Shashi Tharoor, seorang politisi India dan pemimpin partai Kongres Nasional India, menulis sebuah buku tentang eksploitasi Inggris di India, dengan judul “Era Kegelapan: Kerajaan Inggris di India”.
Tharoor mengatakan bahwa dua abad pemerintahan Inggris di India membuat negara tersebut dari salah satu negara terkaya di dunia menjadi yang termiskin.
Lebih lanjut, dia mengatakan klaim Inggris untuk membawa pembangunan dan persatuan politik menyesatkan karena “Inggris tidak melakukan apa pun yang dimaksudkan untuk kepentingan India atau penduduk India”.

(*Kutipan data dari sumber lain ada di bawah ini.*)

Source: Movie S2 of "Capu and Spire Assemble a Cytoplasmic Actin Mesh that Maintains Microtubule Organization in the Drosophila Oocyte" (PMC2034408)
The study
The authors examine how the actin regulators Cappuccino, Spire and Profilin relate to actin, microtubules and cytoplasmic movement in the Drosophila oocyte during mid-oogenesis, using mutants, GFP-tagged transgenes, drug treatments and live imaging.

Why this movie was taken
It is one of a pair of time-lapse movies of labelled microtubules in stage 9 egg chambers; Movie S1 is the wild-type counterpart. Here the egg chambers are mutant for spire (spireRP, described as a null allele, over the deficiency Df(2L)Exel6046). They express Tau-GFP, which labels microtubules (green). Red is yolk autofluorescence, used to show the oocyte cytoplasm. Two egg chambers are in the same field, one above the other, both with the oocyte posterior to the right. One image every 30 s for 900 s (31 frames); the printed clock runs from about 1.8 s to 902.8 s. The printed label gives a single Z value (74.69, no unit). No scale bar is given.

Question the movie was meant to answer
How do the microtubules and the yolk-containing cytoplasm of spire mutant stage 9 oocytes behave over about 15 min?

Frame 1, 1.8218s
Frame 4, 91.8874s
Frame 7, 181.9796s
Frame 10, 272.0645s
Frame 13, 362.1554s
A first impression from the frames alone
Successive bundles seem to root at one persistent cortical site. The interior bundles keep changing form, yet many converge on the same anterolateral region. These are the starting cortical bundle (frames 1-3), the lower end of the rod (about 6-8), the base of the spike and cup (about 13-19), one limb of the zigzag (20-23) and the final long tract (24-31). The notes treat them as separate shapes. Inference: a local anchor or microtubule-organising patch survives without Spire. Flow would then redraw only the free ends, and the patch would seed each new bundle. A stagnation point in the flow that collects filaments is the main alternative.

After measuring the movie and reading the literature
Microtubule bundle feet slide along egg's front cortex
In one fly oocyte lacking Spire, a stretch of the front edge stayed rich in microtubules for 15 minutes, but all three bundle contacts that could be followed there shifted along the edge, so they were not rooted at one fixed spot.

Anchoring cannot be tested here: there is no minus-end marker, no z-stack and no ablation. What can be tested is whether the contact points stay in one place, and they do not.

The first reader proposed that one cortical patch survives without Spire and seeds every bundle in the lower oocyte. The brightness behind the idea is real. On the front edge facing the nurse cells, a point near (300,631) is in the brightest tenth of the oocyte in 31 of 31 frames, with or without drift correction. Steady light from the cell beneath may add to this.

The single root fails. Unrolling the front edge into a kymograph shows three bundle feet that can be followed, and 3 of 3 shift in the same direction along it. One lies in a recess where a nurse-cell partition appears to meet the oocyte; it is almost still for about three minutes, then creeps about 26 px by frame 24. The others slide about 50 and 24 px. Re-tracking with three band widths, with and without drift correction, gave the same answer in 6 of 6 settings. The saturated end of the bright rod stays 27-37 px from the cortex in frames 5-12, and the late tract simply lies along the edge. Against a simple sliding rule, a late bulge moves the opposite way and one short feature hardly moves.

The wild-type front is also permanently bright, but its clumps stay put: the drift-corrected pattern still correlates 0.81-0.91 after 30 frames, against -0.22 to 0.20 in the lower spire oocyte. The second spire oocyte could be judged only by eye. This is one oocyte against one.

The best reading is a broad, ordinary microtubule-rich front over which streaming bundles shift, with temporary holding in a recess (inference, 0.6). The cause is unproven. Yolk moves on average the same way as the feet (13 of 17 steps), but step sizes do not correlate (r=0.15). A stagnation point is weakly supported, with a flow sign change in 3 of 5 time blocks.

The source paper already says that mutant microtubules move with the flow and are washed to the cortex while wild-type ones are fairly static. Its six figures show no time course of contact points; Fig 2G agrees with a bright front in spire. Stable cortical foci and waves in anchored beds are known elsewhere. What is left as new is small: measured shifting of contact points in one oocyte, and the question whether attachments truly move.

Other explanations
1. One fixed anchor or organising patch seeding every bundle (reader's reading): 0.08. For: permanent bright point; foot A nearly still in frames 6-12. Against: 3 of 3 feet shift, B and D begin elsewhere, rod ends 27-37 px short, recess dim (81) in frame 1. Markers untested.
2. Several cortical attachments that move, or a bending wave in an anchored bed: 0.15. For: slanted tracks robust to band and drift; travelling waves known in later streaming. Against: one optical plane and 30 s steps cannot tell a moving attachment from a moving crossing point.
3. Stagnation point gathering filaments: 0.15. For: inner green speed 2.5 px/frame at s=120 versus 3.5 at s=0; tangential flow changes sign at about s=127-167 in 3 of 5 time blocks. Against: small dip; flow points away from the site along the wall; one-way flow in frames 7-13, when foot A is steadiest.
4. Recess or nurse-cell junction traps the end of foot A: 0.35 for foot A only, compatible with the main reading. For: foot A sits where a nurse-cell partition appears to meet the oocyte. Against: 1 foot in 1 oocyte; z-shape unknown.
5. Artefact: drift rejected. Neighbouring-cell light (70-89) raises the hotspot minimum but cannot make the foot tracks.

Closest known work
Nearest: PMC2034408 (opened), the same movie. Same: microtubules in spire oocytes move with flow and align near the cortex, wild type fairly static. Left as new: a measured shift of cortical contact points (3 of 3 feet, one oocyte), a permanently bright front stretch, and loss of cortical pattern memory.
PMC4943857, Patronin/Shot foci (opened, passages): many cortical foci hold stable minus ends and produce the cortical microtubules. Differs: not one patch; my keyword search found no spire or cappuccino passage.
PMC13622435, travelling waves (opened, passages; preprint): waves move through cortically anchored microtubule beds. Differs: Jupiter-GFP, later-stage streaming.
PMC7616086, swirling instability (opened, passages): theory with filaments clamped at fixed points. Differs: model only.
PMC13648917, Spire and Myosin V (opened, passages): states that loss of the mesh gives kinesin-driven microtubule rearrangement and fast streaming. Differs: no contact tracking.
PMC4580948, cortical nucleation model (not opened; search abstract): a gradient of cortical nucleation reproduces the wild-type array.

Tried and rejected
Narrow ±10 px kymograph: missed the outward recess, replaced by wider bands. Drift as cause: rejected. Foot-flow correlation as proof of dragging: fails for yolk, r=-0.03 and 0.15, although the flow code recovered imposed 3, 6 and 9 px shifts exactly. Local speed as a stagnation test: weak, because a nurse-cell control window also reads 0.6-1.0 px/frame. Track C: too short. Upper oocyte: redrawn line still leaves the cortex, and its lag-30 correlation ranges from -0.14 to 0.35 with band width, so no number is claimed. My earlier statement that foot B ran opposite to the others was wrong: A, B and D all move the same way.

Sidharth Bhartia, editor pendiri platform berita TheWire.in India, baru-baru ini menulis tentang bagaimana “Mughal telah menjadi penjahat terbaru BJP dan brigade Hindutva”.
Kebencian yang meningkat secara tiba-tiba terhadap Baburiyah, yang sering mengarah pada serangan balik terhadap warga Muslim India, adalah apa yang Dr Amita Paliwal gambarkan sebagai “negara yang sangat menyesal”.
Dia mengatakan mereka yang menikmati hal-hal negatif seperti itu sepenuhnya menyangkal keberadaan sebuah kerajaan, yang tidak tetap murni Turki.
“Ibunda Jahangir adalah seorang India, seorang putri Jaipur, dan ibu dari Shah Jahan adalah seorang putri Rajput,” ungkapnya.
Selanjutnya, Paliwal menghubungkan gelombang kebencian terhadap Baburiyah, atau Muslim, sebagai “warisan kolonial”.
“Ketika Inggris mulai berkuasa di India, mereka harus membenarkan aturan mereka. Jadi, apa yang mereka lakukan adalah menciptakan keretakan antara komunitas, yang tidak ada (sebelumnya),” ungkapnya kepada TRT World.
“Di bawah BJP Modi, mereka sebenarnya melanjutkan warisan kolonial. Pendekatan mereka sangat kolonial: untuk membagi dan memerintah — itulah yang dilakukan Inggris.”